### Work to be completed
Look for the string "structures" in the listing below, then copy every line that has it.

### Supplied records

..........

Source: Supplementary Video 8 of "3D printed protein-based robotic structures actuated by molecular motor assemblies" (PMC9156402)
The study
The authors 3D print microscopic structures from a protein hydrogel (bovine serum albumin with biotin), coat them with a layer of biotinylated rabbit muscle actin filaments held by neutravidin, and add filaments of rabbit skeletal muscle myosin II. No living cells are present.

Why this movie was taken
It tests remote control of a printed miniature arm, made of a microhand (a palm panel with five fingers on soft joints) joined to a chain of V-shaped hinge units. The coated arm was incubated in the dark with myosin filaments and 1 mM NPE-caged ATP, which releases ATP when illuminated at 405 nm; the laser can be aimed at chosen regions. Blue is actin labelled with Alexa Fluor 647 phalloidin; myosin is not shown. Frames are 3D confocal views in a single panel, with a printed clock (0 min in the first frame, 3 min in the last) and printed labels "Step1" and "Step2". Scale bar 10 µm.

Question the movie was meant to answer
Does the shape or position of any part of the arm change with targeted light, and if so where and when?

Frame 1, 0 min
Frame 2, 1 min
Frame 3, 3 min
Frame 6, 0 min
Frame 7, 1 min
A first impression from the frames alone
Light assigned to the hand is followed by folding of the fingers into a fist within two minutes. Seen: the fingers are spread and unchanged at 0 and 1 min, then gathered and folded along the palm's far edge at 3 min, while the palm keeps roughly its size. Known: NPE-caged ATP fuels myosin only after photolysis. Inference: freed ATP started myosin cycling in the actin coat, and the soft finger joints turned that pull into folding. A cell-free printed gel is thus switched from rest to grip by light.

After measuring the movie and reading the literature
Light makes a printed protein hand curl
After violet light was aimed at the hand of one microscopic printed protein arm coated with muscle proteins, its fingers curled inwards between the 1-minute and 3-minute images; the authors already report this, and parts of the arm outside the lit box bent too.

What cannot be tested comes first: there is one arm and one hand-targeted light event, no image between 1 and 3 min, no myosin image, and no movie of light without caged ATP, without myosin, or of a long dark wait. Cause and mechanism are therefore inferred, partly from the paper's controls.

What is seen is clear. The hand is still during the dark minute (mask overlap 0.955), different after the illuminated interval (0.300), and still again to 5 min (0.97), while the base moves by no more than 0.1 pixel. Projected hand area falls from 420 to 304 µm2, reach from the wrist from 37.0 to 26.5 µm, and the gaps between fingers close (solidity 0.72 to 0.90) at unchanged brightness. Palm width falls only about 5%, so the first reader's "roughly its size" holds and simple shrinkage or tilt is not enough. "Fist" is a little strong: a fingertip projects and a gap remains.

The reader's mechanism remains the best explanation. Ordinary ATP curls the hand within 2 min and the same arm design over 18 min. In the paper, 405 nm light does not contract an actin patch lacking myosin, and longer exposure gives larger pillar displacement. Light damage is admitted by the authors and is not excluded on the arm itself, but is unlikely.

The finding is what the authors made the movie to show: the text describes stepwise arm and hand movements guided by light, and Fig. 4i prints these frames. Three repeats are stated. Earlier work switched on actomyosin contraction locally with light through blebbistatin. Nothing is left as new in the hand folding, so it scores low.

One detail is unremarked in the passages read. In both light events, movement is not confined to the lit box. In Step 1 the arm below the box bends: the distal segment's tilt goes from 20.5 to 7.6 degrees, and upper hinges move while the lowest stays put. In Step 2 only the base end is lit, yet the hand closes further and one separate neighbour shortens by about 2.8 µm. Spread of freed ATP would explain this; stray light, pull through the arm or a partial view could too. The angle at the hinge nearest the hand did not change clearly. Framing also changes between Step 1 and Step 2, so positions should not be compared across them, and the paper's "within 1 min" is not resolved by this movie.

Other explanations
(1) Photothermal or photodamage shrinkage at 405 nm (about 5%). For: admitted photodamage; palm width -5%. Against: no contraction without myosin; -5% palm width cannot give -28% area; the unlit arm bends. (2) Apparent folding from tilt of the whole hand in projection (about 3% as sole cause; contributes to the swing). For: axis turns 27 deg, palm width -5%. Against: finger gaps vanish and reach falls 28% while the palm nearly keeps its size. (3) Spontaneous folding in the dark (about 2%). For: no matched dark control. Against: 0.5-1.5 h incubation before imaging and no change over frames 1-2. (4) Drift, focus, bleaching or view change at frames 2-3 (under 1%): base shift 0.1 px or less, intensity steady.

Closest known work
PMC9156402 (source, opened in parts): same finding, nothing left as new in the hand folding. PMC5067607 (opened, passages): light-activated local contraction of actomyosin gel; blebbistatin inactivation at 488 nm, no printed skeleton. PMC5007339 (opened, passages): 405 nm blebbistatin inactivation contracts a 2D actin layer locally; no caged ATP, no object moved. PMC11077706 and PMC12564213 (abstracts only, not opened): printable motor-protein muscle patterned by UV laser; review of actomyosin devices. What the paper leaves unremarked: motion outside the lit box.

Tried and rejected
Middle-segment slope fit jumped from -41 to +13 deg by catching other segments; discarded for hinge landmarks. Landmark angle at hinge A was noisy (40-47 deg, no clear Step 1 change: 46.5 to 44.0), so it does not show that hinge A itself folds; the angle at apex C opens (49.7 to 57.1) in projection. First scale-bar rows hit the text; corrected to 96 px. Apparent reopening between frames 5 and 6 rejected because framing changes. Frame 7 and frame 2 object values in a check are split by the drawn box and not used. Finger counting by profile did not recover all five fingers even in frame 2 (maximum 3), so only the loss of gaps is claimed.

..........

### Exercise result
Source: Supplementary Video 8 of "3D printed protein-based robotic structures actuated by molecular motor assemblies" (PMC9156402)
The authors 3D print microscopic structures from a protein hydrogel (bovine serum albumin with biotin), coat them with a layer of biotinylated rabbit muscle actin filaments held by neutravidin, and add filaments of rabbit skeletal muscle myosin II. No living cells are present.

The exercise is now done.